_Task instructions:_
In the data below, one line contains "What, if anything, changes" and a later one contains "Continued from: Frame 15, 04:40 min". Print both, with every line between them, exactly and alone.

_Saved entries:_
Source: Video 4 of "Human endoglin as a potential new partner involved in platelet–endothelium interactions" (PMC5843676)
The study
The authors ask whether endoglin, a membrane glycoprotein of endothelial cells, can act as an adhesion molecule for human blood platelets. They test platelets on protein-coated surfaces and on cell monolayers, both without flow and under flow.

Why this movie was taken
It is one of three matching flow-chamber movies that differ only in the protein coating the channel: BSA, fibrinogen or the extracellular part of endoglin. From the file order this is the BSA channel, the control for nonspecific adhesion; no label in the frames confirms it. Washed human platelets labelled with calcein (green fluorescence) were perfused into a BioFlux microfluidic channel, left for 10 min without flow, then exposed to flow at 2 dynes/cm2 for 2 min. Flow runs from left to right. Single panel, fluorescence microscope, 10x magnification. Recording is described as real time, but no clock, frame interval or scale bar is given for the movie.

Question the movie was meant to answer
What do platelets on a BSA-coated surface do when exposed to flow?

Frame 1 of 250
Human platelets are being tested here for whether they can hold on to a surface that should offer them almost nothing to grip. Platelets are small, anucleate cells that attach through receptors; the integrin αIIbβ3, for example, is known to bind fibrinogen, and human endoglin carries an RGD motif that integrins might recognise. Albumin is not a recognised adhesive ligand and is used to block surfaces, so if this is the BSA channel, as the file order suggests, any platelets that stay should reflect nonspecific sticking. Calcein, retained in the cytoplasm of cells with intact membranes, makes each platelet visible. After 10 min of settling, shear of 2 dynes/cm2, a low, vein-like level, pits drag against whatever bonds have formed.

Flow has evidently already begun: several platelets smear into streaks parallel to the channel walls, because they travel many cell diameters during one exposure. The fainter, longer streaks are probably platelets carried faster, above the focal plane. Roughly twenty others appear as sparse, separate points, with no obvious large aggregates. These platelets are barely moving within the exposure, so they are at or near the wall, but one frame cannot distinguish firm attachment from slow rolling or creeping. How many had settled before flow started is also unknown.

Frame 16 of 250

* * *

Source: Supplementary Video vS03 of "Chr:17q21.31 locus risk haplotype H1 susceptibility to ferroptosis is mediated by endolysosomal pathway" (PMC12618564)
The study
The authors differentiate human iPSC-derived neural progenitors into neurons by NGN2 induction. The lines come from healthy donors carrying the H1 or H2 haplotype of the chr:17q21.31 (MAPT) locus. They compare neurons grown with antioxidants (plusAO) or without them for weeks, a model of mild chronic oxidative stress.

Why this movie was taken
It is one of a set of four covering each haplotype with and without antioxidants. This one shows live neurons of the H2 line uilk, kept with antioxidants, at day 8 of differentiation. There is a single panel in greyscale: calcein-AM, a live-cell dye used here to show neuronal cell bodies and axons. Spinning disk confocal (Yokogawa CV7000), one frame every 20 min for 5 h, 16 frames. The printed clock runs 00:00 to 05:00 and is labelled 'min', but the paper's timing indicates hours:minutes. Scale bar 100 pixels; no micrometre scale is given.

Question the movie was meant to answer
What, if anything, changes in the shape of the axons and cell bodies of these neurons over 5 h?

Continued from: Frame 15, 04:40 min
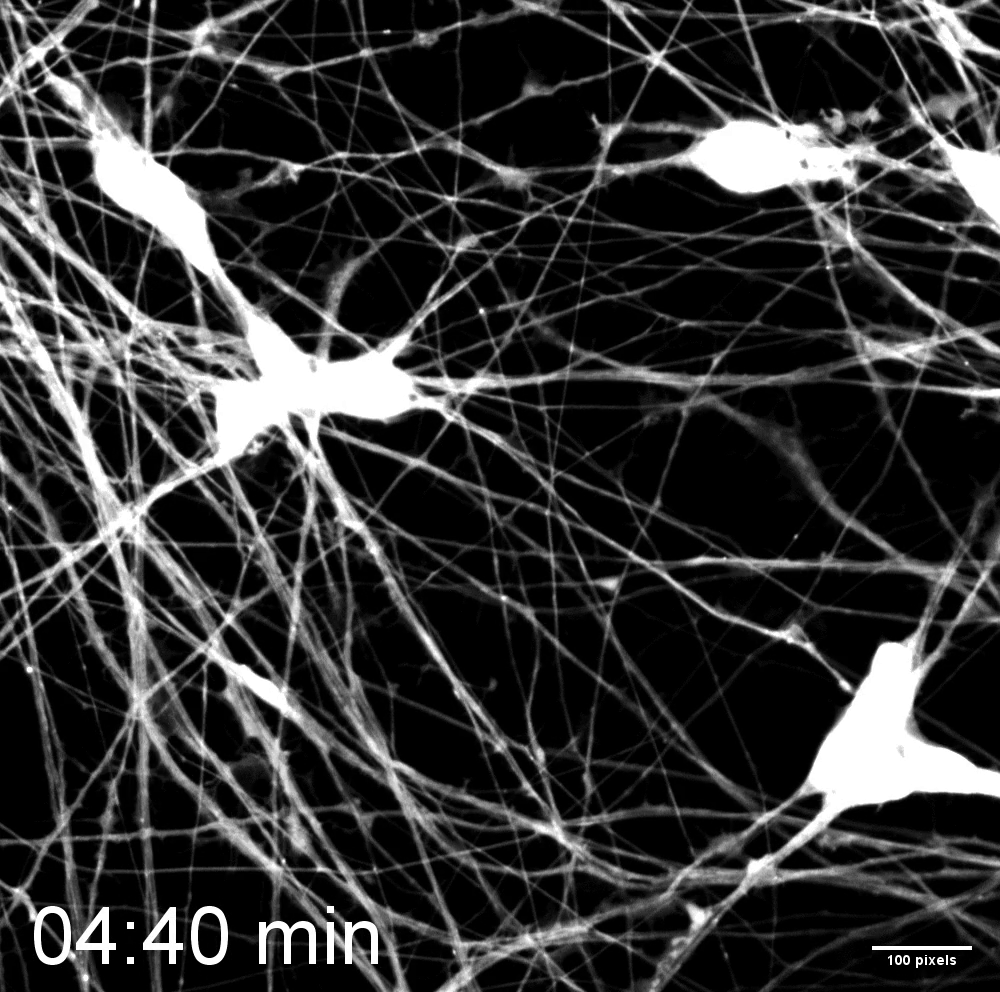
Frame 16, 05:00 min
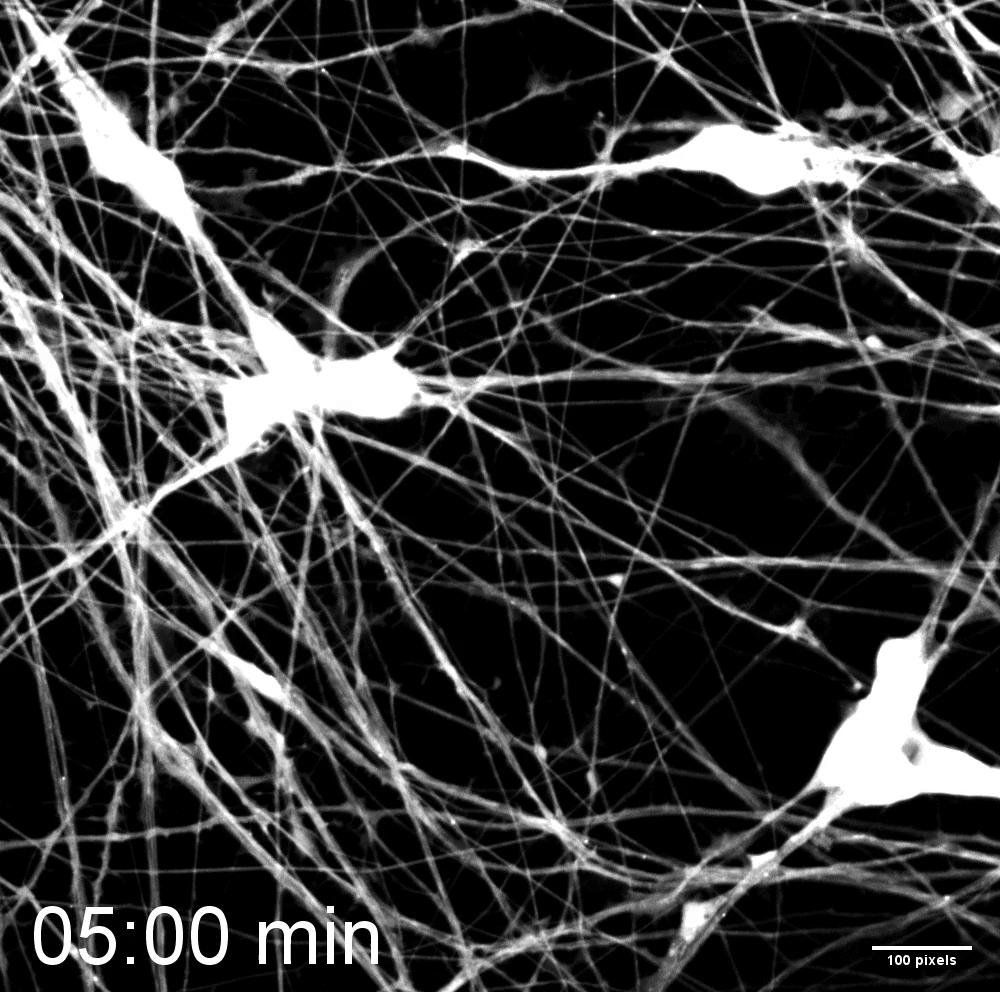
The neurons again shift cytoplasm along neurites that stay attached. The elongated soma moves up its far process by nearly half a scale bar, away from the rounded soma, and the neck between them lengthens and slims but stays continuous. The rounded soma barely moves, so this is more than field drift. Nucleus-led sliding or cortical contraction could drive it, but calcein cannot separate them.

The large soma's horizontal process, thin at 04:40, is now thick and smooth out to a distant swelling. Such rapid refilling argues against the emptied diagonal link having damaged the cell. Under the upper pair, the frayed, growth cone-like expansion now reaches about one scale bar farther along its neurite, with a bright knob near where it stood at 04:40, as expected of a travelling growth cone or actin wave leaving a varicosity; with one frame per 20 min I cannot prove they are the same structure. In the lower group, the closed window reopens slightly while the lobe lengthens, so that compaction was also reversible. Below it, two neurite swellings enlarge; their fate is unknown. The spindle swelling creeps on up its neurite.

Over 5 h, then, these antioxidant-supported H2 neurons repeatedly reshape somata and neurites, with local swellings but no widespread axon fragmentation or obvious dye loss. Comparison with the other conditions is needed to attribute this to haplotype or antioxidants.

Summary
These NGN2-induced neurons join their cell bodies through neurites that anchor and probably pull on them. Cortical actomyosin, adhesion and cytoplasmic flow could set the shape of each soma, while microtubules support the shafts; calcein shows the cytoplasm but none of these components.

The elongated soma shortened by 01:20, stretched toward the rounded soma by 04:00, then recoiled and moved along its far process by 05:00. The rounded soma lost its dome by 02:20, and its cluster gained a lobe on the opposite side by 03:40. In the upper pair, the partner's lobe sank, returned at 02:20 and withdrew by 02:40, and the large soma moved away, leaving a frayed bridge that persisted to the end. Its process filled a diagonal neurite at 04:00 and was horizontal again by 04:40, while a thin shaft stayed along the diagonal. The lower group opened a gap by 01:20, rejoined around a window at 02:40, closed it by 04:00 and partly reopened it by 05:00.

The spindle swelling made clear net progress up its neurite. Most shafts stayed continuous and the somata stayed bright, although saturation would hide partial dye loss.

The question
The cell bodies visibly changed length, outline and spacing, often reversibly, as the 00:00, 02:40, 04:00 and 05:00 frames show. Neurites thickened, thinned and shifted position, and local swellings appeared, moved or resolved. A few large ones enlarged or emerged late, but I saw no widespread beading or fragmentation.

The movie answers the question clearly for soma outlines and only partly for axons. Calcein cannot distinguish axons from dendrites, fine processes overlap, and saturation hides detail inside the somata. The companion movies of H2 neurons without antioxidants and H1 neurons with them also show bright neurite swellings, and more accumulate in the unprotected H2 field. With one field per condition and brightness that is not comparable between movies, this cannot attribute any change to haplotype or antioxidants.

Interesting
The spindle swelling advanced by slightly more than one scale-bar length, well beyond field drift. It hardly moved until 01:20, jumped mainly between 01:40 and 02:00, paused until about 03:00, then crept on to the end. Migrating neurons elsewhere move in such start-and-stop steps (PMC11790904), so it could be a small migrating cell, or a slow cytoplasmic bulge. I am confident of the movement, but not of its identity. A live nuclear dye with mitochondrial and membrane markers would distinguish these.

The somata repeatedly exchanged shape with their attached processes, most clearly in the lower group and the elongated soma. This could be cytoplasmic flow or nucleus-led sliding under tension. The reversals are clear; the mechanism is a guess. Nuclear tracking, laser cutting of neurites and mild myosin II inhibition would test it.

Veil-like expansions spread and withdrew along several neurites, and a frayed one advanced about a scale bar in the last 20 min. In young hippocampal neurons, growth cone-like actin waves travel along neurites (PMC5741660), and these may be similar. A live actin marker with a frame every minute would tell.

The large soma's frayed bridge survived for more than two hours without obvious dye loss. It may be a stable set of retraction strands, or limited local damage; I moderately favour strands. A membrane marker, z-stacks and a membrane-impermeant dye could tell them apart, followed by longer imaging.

_Reply:_
What, if anything, changes in the shape of the axons and cell bodies of these neurons over 5 h?

Continued from: Frame 15, 04:40 min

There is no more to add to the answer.